As a matter of fact, the still-life genre provides a unique opportunity to fictionalize the lives of the artists because the objects chosen as subject matter prompt viewers to try and pull meaning from their inclusion in the piece. For example, Shania Thompson’s Cupcake, Scissors, Ketchup depicts three items that seemingly have no relation to one another, but the artist’s choice to present them together encourages viewers to try and make sense of the juxtaposition of these three objects within the context. Even though her artist’s statement provides little information that could outline a possible scenario underlying this painting, we will likely remain inclined to try and understand the scenario that led to these three objects coming together through the intention of the artist. In this sense, Thompson embraces the strangeness of this composition and how it puts her painting in a position to be fictionalized.
When trying to discover (auto)biographical elements about the artists through their work, it is important to understand that there are signs of their identities that are included but that they are also aware of the medium they are working in. Also, viewers need to be aware of the limits in our ability to reach any kind of truth. Though we are intrigued by the possibility of discovering one, fiction allows us to move beyond the image in front of us to make further discoveries in our imagination.
Conclusion
Over the course of this essay, I have tried to uncover biographical information about the artists through their representations of their personal interior spaces. By viewing the chosen pieces from multiple different perspectives, I have gained a deeper understanding of the artists and their relationships to their spaces but I also accept the fact that my attempt at narrativizing the works has forced me to incorporate an element of fictionalization (Worthington 7). Therefore, any interpretation I have made about the artworks featured in Small Homes is potentially inaccurate because it results from my personal meaning-making process. This, however, is not a problem because autofiction, which all Small Homes artists have in some way engaged with, is not about literal, but emotional truth (Dix 107).
Works Cited
Brown, Julia Prewitt. The Bourgeois Interior. Charlottesville: U of Virginia P, 2008.

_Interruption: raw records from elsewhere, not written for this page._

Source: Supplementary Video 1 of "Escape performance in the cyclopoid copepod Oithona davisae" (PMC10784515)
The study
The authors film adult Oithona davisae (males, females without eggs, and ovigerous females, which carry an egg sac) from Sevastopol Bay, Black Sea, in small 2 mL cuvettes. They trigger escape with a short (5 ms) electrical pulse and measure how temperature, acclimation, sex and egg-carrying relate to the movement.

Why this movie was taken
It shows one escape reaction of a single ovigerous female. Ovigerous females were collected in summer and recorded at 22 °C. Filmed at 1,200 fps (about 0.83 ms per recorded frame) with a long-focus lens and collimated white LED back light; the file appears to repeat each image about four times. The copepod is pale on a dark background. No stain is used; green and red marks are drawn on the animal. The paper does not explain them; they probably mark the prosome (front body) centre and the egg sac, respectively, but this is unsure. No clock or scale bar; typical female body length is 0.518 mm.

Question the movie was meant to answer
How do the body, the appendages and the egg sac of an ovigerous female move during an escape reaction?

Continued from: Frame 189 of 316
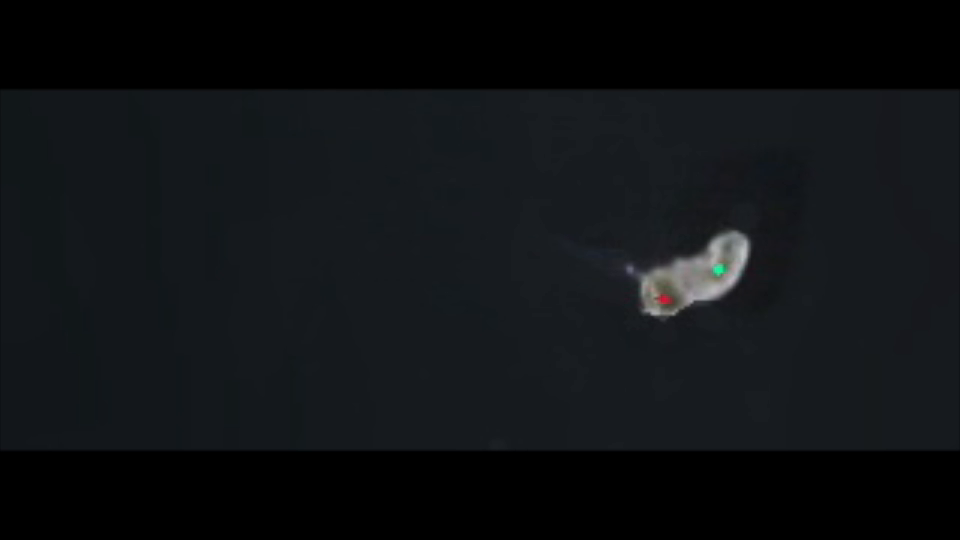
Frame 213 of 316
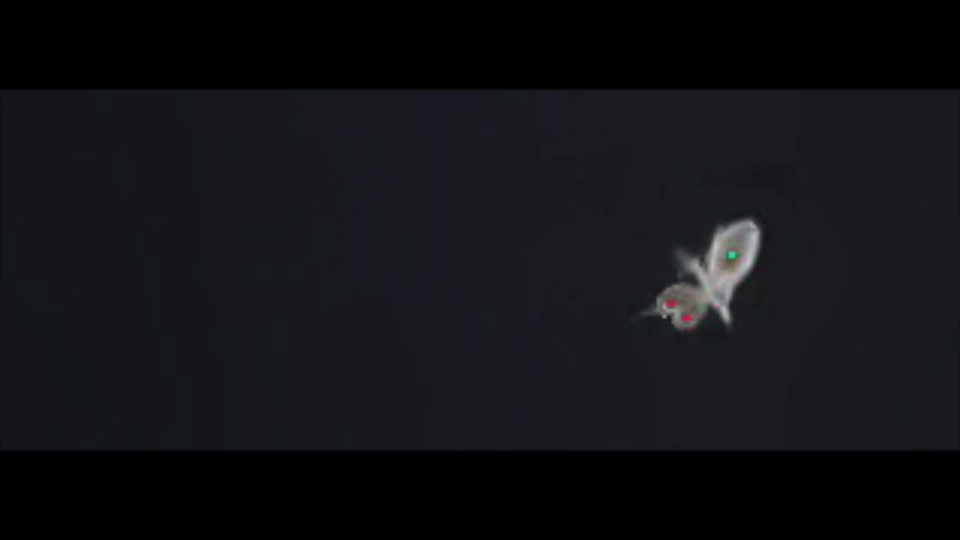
The female resets her swimming legs and starts another power stroke, while probably rolling about her long axis. The leg bundle lifts off the rear body and lies against the ventral prosome within about 1.7 ms. A slim process then peels away. By the end, fringed processes stand out on both sides of the rear prosome, one reaching back past its junction with the urosome. Left and right legs seen more face-on would explain this, and the prosome's more symmetrical outline fits a roll, though legs of different pairs remain possible.

The prosome creeps forward at only about 10–20 mm/s, assuming typical size, so thrust has not yet clearly overcome drag and the brood's load. This stroke starts about 9 ms after the last, so the rhythm persists.

The brood first closes on the prosome, then nearly stops as their gap widens and the urosome swings back. It now shows two notched, separately marked lobes with the urosome's setae apart, which makes paired sacs likely.

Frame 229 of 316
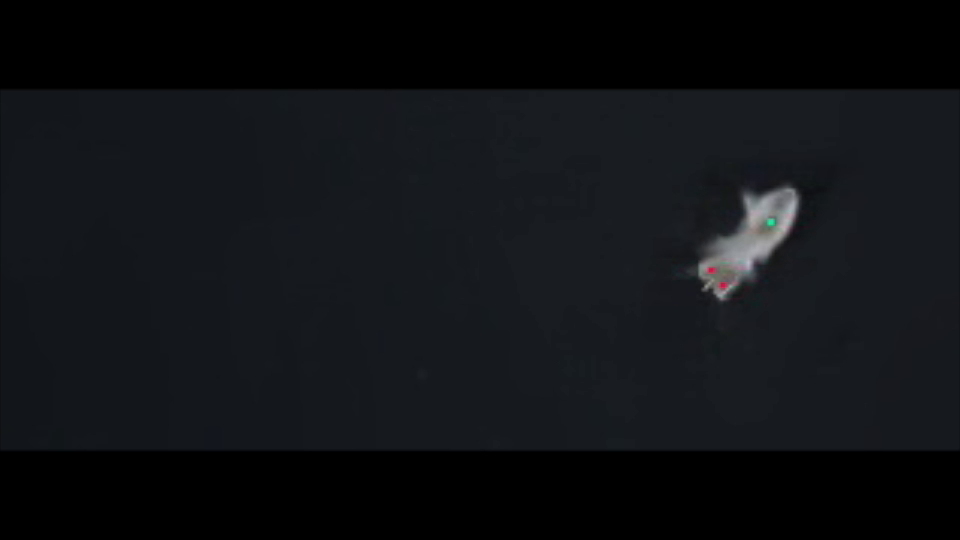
The female carries the power stroke forward along her leg pairs and again pulls away from the stall, now towing the brood. The prosome speeds up from roughly 25 to 50–60 mm/s within about 3.3 ms, assuming typical size. The slim rear process opposite the sweeping legs keeps its tip almost fixed in the water while the body advances, then disappears against the body. This fits the other leg of a rear pair gripping the water by drag, and supports the roll. A process farther forward stands out and sweeps back, and another then appears near the head, as expected for back-to-front firing, although an antennule is possible there.

She tips down slightly and straightens. The brood lags until its gap to the prosome is about a tenth wider, then surges faster than the prosome and closes it again. Tension in the attachment, the straightening joint and flow drawn along by the body could all contribute. Both lobes move together, supporting paired sacs.

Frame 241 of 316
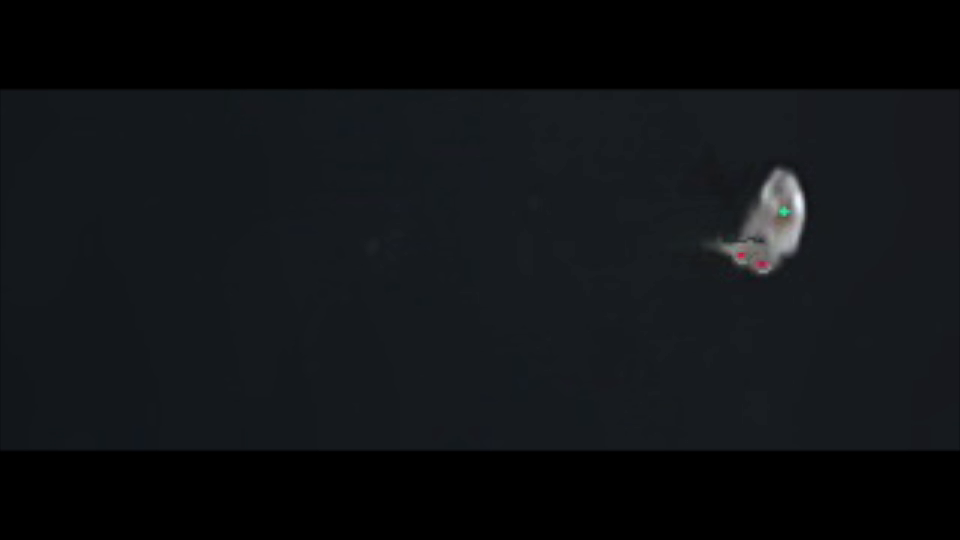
The female ends this power stroke and folds ventrally again, losing most of her drive within about 2.5 ms. The process near the head sweeps back and vanishes against the body by mid-interval, so it was probably the foremost leg pair finishing the sequence. The prosome then slows from roughly 40 to 15 mm/s, assuming typical size. This stroke was weaker than earlier ones in projected speed, but motion out of the image plane after the roll could hide some speed.

The prosome pitches almost upright while the urosome's setae point toward the leg side. Bending is clear before the broad leg bundle begins to separate from the urosome, again favouring active flexion or rear-body momentum as the starter and leg recovery as a later addition.

The brood moves nearly twice as fast as the prosome before also slowing, closing their gap by about a quarter. Its two lobes merge and then reappear, as paired sacs would if they overlapped while the rear body turned.

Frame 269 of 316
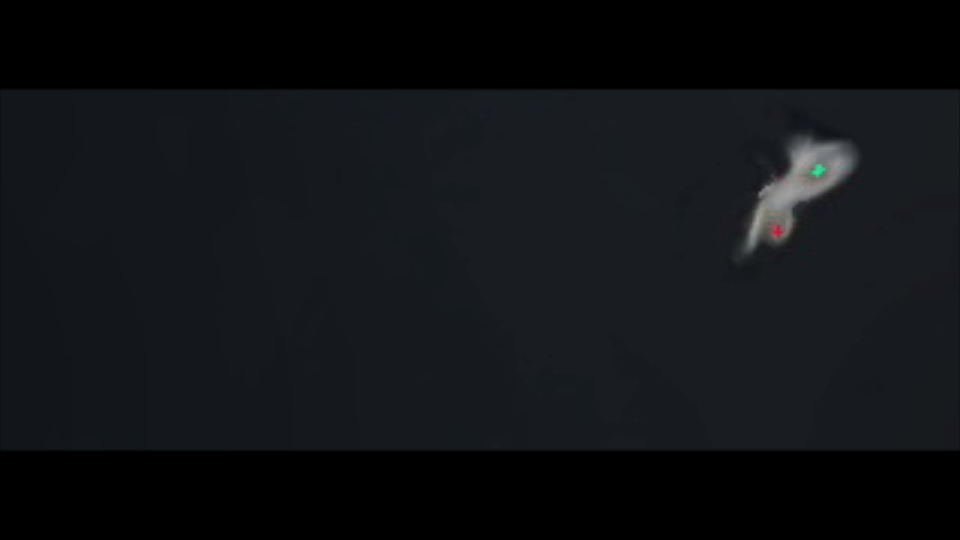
The female resets her legs and launches another back-to-front power stroke, about 10 ms after the last began. The leg bundle swings against the prosome in about 1 ms, then a small process peels from its rear ventral side and widens into a fringed paddle. That paddle folds against the rear body before another broad process flares near the head, probably a front leg pair, although an antennule is possible. A slim process on the opposite rear side of the prosome holds its place through the reset, so it may be a folded antennule rather than a beating leg.

The prosome creeps at roughly 10 mm/s until the rear paddle sweeps, then moves at about 40–50 and finally 75–85 mm/s, assuming typical size. The previous stroke's low projected speed was therefore not a steady decline from fatigue.

As the body unfolds, the brood first shifts slightly rearward and its gap to the prosome widens by about a third; it then matches the prosome's speed under tow. Two lobes briefly flank the urosome, with its setae between them, the strongest support yet for paired sacs. They then merge into one lobe beside the urosome, so she is probably rolling back toward side view.

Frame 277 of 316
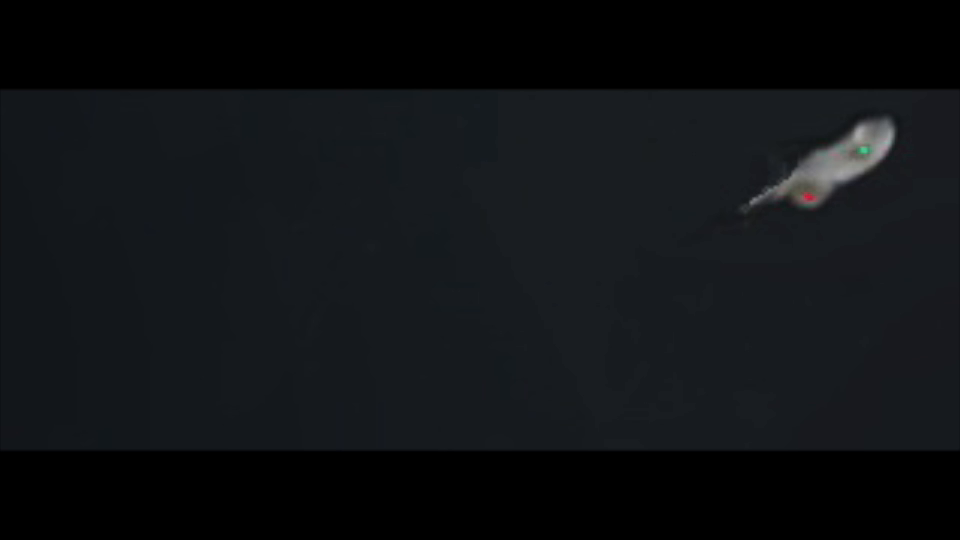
The female completes this power stroke and then loses drive, ending in an almost straight, streamlined posture. The broad process that flared near the head sweeps rearward within 0.83 ms, leaving only a hump on the ventral rear prosome. Its outer edge slips slightly back through the water as the body advances, favouring a front leg pair over an antennule. By the end the hump has flattened, with faint fringes along the rear body, as expected of tucked legs.

The prosome surges at about 120–140 mm/s, assuming typical size, then falls to roughly 40–60 mm/s. The peak matches her best earlier strokes, so she still shows no clear fatigue, and viscous drag again brakes her almost at once.

The urosome swings up into line with the prosome, probably through leg torque, active extension or both. The brood lags slightly, then outpaces the slowing prosome and cancels the widened gap. It now sits as one lobe opposite the legs, supporting a return to side view.

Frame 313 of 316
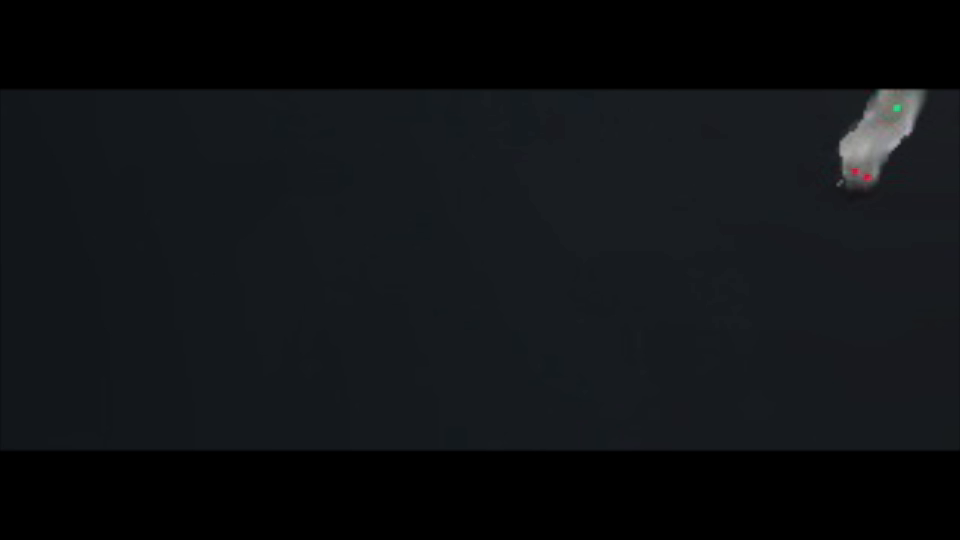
The female completes another fold and leg reset, then starts a further power stroke that carries her head out of view, so the end of the escape is not recorded. She pitches up and raises her urosome toward the leg side while the legs still thicken the rear body; only then does the bundle separate from the brood and urosome. The fold thus again begins before leg recovery, so active flexion or rear-body momentum probably starts it. The prosome slows from about 20 mm/s almost to a stop, assuming typical size.

She then reaches about 40–60 mm/s as a process stands out near the head, either a front leg pair or an antennule, and the urosome flips from pointing toward the leg side to trailing within about 0.8 ms. The legs finally bulk against the rear body.

The brood first moves two to four times faster than the prosome, closing the gap by about a quarter. It then stalls and shifts slightly rearward as the joint opens, and is finally towed. Two lobes separate clearly, with the urosome tip emerging between them, making paired sacs very likely; she has probably rolled again. This is the eighth stroke in view, starting perhaps 10–11 ms after the last, about 63 ms into the record.

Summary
The ovigerous female escapes by cycling her swimming legs: pairs appear to sweep rearward from back to front, then return together. Drag brakes her within milliseconds when the paddles fold, so she moves in bursts.

Eight strokes are in view. The first is probably already under way when the movie starts; later ones begin near 7, 15, 24, 32, 42, 52 and 63 ms, about 8–11 ms apart. Prosome speed peaks at roughly 100–140 mm/s in most complete strokes but only about 60 mm/s in the one near 42 ms, if she is of typical size, and falls below about 20 mm/s between strokes.

Each reset comes with a ventral jackknife; each stroke reopens the body. The brood lags, is towed, then closes on the slowing prosome. From about 40 ms she probably rolls, and two lobes make paired egg sacs very likely. She travels about four body lengths in projection, her path steepening, and her head leaves view near 65 ms while she is still beating.

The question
The movie answers partly. Body movement is clear: she alternates between extension (frames 89, 137, 277) and ventral folding with little headway (77, 153, 189, 241). The brood's movement is fairly clear: its gap to the prosome widens early in strokes (169, 269) and narrows as drive fades (153, 241), consistent with a load on a narrow attachment.

Leg action is only partly resolved. Grouped recovery shows before frames 33, 77 and 129, and back-to-front sweeping is best supported in 129–137 and 177, but individual pairs and antennules cannot be followed; at most three leg processes separate at once. The pulse's onset, the escape's end and out-of-plane motion are missing, and without an egg-free female the brood's cost cannot be judged.

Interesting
1. Beating persists for about 65 ms, far beyond a 5 ms pulse. Peak speed shows no steady decline, although the gap between strokes may lengthen from about 8–9 to 10–11 ms, near the limit of the image interval. A central pattern generator may sustain it. The persistence is certain; its source is only probable. Varying pulse length and recording from the nerve cord or leg motor nerves would test this.

2. Ventral folding starts before the leg bundle lifts clear in all seven resets in view. Trunk flexor muscles or rear-body momentum may start it, with leg reaction deepening it. I am fairly confident of the order, not of the cause. Faster side-view filming with tracked joint angles, egg-free females and a hydrodynamic model could separate these causes.

3. She probably rolls, with legs on both sides (213), lobes separating and merging, and a path that changes direction. Uneven left–right strokes or brood drag could cause this, perhaps making escape less predictable. The roll is likely; its cause and benefit are guesses. Two-camera tracking with one sac, both sacs or none removed would test it.

Dix, Hywel. Autofiction in English. Cham: Springer International, 2018.
Edmonds, Ernest et al. Museums and Digital Culture: New Perspectives and Research. Cham: Springer International, 2019.
Gilman, Charlotte Perkins. “The Yellow Wallpaper.” 1892.
Glasner, Barbara and Petra Schmidt. Chroma Design, Architecture & Art in Color. Basel: Birkhäuser, 2010.
Jordan, Shirley and Sue Harris. “Performance in Sophie Calle’s Prenez soin de vous.” French Cultural Studies 24.3 (2013): 249–263.
Lupkin, Paula and Penny Sparke. Shaping the American Interior: Structures, Contexts and Practices. New York: Routledge, 2018.
Saverino, Rosa et al. “Word and Image Relations in the Autobiographical Narratives of Roland Barthes and Sophie Calle.” ProQuest Dissertations, 2015.
Titmarsh, Mark. Expanded Painting: Ontological Aesthetics and the Essence of Colour. London: Bloomsbury Academic, 2017.
Tolstoy, Leo. The Journal of Leo Tolstoy (First Volume, 1895-1899). Project Gutenberg.
Worthington, Marjorie. The Story of “Me”: Contemporary American Autofiction. Lincoln: U of Nebraska P, 2018.